- **WHAT IS EXPECTED**
Look for the word "rods" in the data below, and copy every line that holds it.
*** SUPPLIED RECORDS Section Begins ***
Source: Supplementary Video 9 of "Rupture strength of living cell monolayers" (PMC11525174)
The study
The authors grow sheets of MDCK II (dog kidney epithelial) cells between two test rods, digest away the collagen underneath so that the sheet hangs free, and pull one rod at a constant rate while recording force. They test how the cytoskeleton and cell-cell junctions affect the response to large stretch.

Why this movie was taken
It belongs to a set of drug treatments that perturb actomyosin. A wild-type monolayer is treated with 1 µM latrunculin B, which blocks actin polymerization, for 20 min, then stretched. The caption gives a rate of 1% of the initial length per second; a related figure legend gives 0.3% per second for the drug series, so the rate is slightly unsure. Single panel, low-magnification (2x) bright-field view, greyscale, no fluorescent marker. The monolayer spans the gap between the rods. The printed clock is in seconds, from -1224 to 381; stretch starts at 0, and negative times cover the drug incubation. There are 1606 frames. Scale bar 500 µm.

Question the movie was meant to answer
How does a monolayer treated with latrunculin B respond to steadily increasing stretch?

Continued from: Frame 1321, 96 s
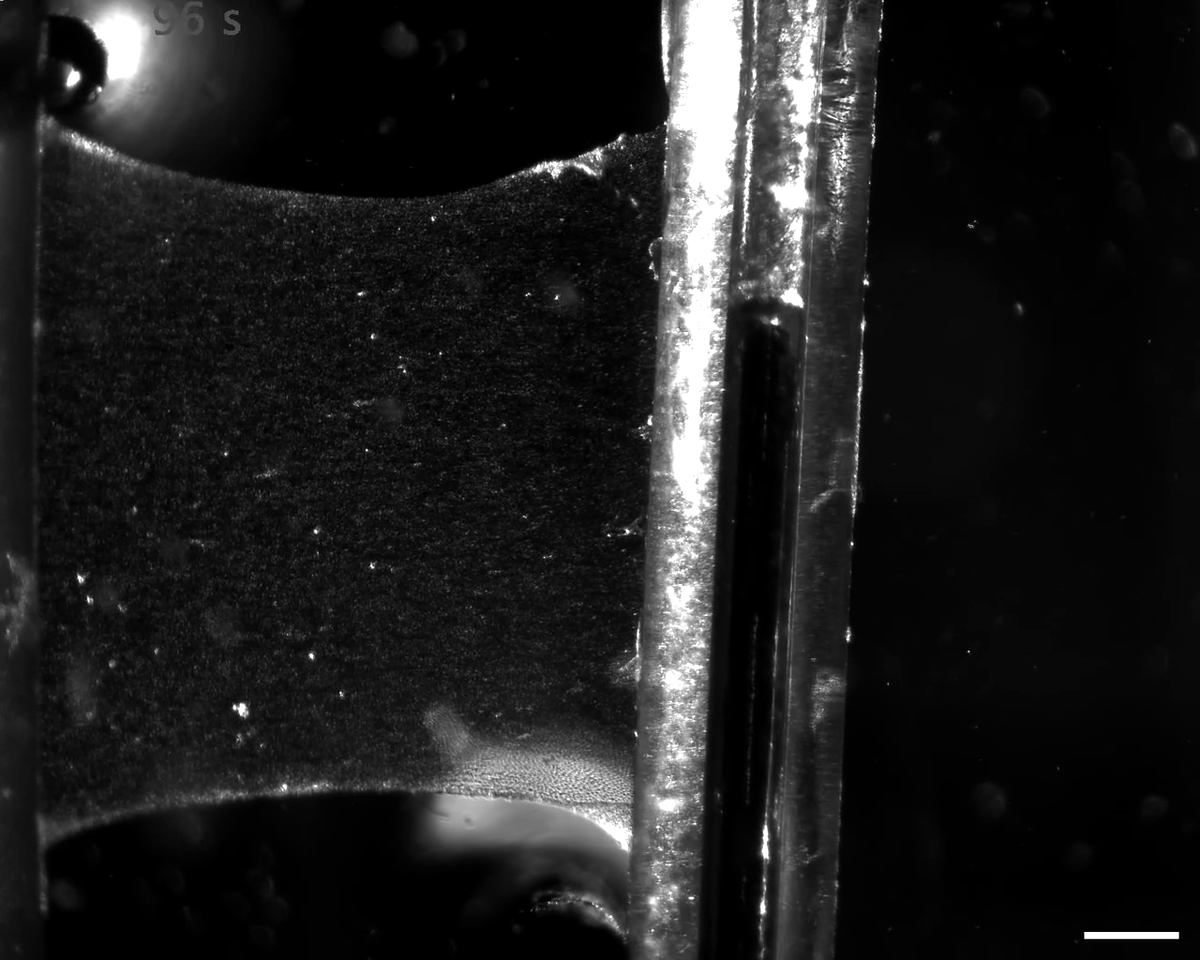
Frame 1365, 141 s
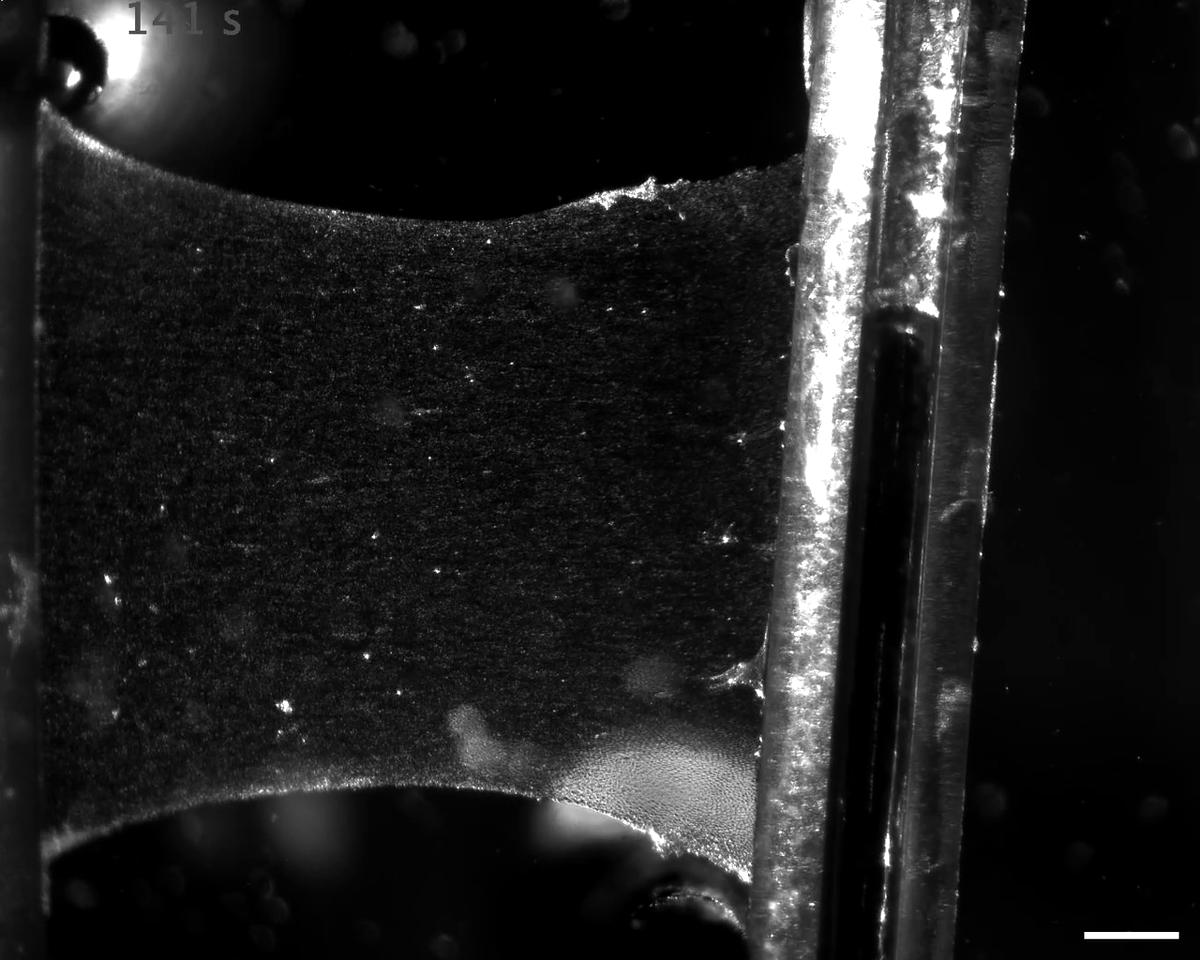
The cells now span more than twice their resting gap and still transmit load as one sheet: the gap grows steadily from about 3.2 to 4.0 mm, roughly 130% strain. The cells themselves are stretched less: central specks separate by only about 12%, against 21% for the gap, and have lengthened by about 85% since rest. Ragged clumps that had sat against the moving rod now lie 150 µm or more inside it, so sheet is probably being drawn off that rod, with strong local stretching as an alternative; the stationary side also lengthens disproportionately, by more than a third.

The waist now narrows clearly, by about 110 µm or 3–4%. Central area still rises, so the cells must keep thinning if volume is conserved. Beside the scattering clump, the free edge slips about 100 µm inward along the moving rod, gradually and without recoil.

No hole opens. Junctions thus hold at very large strain despite presumed actin loss; keratin is a plausible load bearer, but untested here.

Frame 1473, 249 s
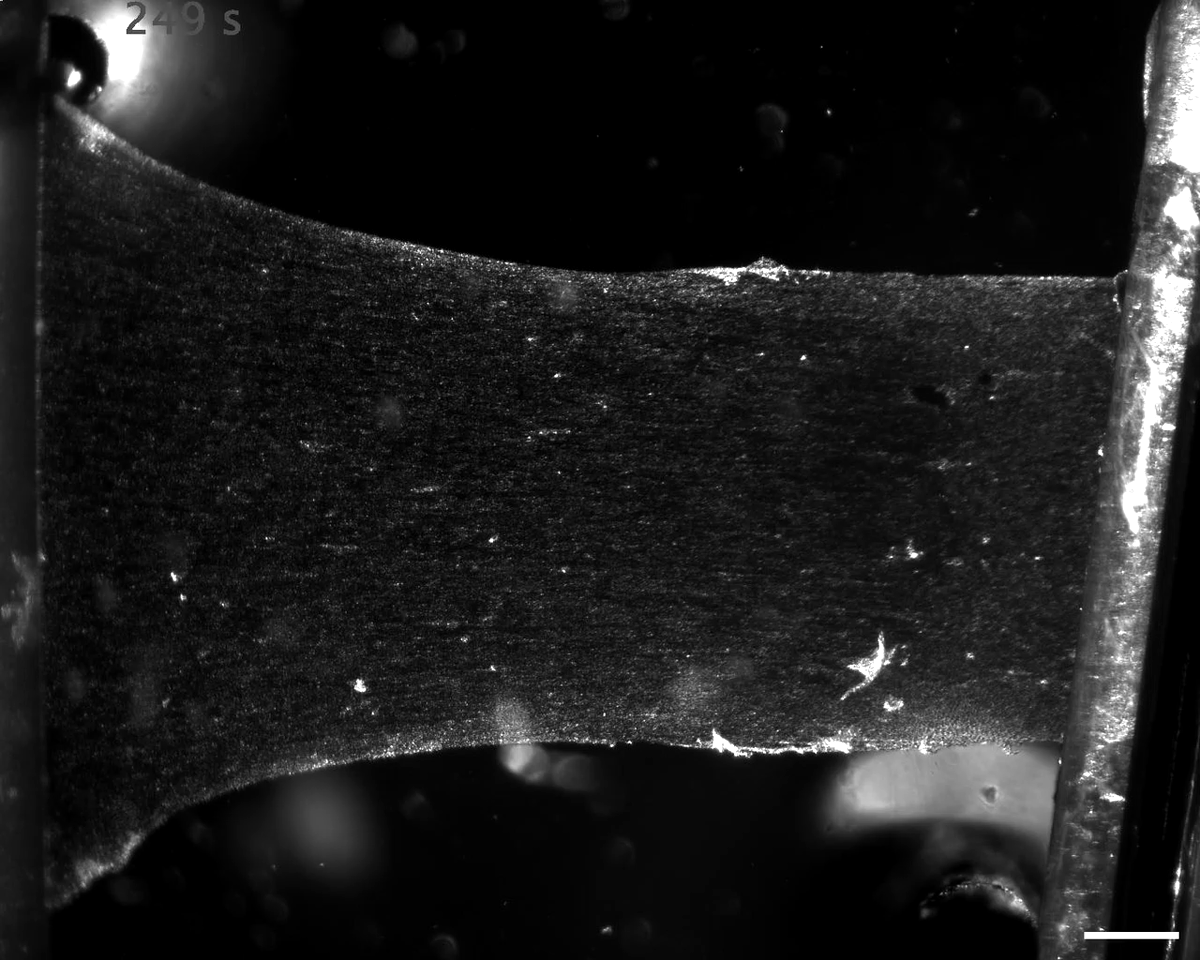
The monolayer is losing its anchorage at the moving rod and starting to fail, although most cells still hold together. As the gap grows from about 4.0 to 5.8 mm (roughly 230% nominal strain), the attached margin there shrinks from about 3.8 to 2.5 mm. One corner creeps inward gradually. At the opposite corner a notch opens between sheet and rod from about 165 s, leaving an outer strip of cells whose tip loses its grip between 186 and 189 s; the flap is soon drawn into the edge. Nearby, a taut two-legged strand parts from the rod one leg at a time, at about 163 and 182 s, and retracts into a clump. Adhesion to the rod, or tissue beside it, is yielding before the central junctions.

Central specks separate by only about 19%, against 44% for the gap, confirming that rod separation overstates cell strain. With the waist narrowing about 16%, central area hardly changes, so thinning there has probably slowed.

A hole starts inside the sheet as a dark slit at about 234 s, some 1 mm from the moving rod. It grows slowly for 12 s, then reaches about 200 µm by 249 s, with a smaller gap beside it. Junctions or cells have failed there; keratin may still bear load elsewhere.

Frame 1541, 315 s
*** SUPPLIED RECORDS Section Ends ***
- **THE ANSWER**
The authors grow sheets of MDCK II (dog kidney epithelial) cells between two test rods, digest away the collagen underneath so that the sheet hangs free, and pull one rod at a constant rate while recording force. They test how the cytoskeleton and cell-cell junctions affect the response to large stretch.
It belongs to a set of drug treatments that perturb actomyosin. A wild-type monolayer is treated with 1 µM latrunculin B, which blocks actin polymerization, for 20 min, then stretched. The caption gives a rate of 1% of the initial length per second; a related figure legend gives 0.3% per second for the drug series, so the rate is slightly unsure. Single panel, low-magnification (2x) bright-field view, greyscale, no fluorescent marker. The monolayer spans the gap between the rods. The printed clock is in seconds, from -1224 to 381; stretch starts at 0, and negative times cover the drug incubation. There are 1606 frames. Scale bar 500 µm.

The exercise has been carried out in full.